在这个示例中，通过正则表达式从网页内容中提取所有图片链接，然后使用requests库下载这些图片。

九、使用第三方API接口下载图片

有些网站提供API接口，可以通过API获取图片链接并下载。

编写下载代码：

import requests
import os
def download_image(url, file_path):
    try:
        response = requests.get(url)
        response.raise_for_status()
        with open(file_path, 'wb') as f:
            f.write(response.content)
        print(f"Image downloaded successfully: {file_path}")
    except requests.exceptions.RequestException as e:
        print(f"Error downloading image: {e}")
def download_images_from_api(api_url, save_dir):
    try:
        response = requests.get(api_url)
        response.raise_for_status()
        img_urls = response.json().get('image_urls', [])
        os.makedirs(save_dir, exist_ok=True)
        for i, img_url in enumerate(img_urls):
            file_path = os.path.join(save_dir, f'image_{i}.jpg')
            download_image(img_url, file_path)
    except requests.exceptions.RequestException as e:
        print(f"Error fetching API: {e}")
示例用法
api_url = 'https://api.example.com/get_images'
save_directory = './downloaded_images'
download_images_from_api(api_url, save_directory)
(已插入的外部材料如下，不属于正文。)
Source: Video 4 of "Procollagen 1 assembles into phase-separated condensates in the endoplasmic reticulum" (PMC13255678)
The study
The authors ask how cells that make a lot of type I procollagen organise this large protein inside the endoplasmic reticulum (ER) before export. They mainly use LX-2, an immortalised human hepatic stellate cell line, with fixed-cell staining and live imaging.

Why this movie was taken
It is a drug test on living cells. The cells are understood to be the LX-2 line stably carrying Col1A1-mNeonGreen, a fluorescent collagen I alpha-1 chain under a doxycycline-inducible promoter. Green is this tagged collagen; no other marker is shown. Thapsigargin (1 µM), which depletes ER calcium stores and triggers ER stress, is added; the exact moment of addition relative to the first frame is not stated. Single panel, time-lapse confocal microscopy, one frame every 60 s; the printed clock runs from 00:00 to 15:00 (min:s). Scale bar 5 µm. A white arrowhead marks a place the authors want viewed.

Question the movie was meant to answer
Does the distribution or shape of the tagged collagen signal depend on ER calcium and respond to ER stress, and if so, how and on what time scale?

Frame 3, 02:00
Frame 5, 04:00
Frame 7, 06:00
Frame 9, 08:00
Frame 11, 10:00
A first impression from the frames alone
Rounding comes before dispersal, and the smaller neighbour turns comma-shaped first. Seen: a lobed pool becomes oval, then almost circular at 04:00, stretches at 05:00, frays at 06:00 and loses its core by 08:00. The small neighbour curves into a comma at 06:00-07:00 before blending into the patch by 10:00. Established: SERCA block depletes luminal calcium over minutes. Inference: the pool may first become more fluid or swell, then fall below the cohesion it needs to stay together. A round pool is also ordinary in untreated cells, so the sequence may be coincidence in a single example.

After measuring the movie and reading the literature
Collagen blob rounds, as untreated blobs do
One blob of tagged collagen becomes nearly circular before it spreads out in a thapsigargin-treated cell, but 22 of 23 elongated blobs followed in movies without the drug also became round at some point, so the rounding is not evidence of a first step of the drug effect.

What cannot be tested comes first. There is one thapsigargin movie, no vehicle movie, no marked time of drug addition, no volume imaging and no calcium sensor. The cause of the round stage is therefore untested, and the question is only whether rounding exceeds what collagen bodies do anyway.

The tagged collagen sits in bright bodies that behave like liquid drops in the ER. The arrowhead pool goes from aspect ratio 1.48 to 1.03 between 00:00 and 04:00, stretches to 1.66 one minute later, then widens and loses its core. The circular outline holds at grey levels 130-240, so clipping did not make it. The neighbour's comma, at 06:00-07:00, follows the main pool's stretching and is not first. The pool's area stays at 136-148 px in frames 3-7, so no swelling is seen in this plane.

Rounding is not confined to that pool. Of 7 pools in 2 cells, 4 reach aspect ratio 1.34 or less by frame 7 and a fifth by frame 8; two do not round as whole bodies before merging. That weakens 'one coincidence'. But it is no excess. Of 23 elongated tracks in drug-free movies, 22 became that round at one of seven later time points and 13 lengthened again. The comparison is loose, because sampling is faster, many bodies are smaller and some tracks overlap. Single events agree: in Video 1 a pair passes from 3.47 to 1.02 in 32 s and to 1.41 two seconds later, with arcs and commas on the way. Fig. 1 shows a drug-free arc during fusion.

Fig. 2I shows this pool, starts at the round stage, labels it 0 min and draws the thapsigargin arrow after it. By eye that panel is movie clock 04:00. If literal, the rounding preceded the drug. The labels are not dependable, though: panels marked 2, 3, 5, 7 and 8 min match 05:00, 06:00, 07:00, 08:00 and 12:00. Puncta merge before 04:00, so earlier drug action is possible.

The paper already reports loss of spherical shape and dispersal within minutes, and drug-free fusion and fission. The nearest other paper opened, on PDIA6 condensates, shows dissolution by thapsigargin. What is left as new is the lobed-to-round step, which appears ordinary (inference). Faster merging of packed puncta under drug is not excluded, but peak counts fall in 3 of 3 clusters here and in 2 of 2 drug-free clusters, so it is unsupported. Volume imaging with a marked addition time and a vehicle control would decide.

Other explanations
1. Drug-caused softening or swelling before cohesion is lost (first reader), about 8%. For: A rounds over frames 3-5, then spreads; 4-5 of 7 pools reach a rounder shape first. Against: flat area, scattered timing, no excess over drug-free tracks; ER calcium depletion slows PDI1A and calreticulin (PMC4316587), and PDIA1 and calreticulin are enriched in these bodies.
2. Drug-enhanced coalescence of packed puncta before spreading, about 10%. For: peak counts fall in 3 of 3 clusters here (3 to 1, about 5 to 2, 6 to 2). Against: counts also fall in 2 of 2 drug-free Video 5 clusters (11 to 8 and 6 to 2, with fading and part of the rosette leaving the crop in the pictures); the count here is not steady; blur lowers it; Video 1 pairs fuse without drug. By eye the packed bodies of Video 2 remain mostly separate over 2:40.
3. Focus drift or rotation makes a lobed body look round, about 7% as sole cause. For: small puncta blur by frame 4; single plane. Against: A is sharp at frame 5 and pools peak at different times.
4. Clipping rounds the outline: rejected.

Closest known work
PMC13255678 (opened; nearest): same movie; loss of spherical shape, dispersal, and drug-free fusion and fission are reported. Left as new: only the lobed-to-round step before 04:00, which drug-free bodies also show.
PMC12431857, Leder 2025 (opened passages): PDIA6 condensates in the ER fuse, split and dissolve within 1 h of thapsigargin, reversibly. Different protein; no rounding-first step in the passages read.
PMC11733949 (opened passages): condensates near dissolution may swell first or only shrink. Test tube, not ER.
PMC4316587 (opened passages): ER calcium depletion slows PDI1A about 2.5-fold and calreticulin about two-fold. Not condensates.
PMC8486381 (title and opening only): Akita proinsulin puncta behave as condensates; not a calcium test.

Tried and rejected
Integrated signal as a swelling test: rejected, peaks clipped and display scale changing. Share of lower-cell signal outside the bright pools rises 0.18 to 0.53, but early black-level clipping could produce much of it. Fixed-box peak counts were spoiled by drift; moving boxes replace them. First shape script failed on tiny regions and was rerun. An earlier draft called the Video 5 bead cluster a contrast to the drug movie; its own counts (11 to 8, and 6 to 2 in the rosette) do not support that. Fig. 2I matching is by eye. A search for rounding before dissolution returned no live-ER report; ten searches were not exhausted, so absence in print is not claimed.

在这个示例中，通过调用API接口获取图片链接列表，然后使用requests库下载这些图片。

十、总结

综上所述，使用requests库、使用urllib库、使用Pillow库、使用aiohttp库实现异步下载、使用Scrapy框架下载图片、使用BeautifulSoup解析网页下载图片、使用Selenium自动化下载图片、使用正则表达式提取图片链接并下载、使用第三方API接口下载图片这些方法都可以用于在Python中下载图片。不同的方法适用于不同的场景，可以根据需求选择合适的方法。

无论选择哪种方法，下载图片时都需要处理网络请求的异常情况，并确保正确保存图片文件。希望这篇文章能帮助你更好地理解和使用Python下载图片的各种方法。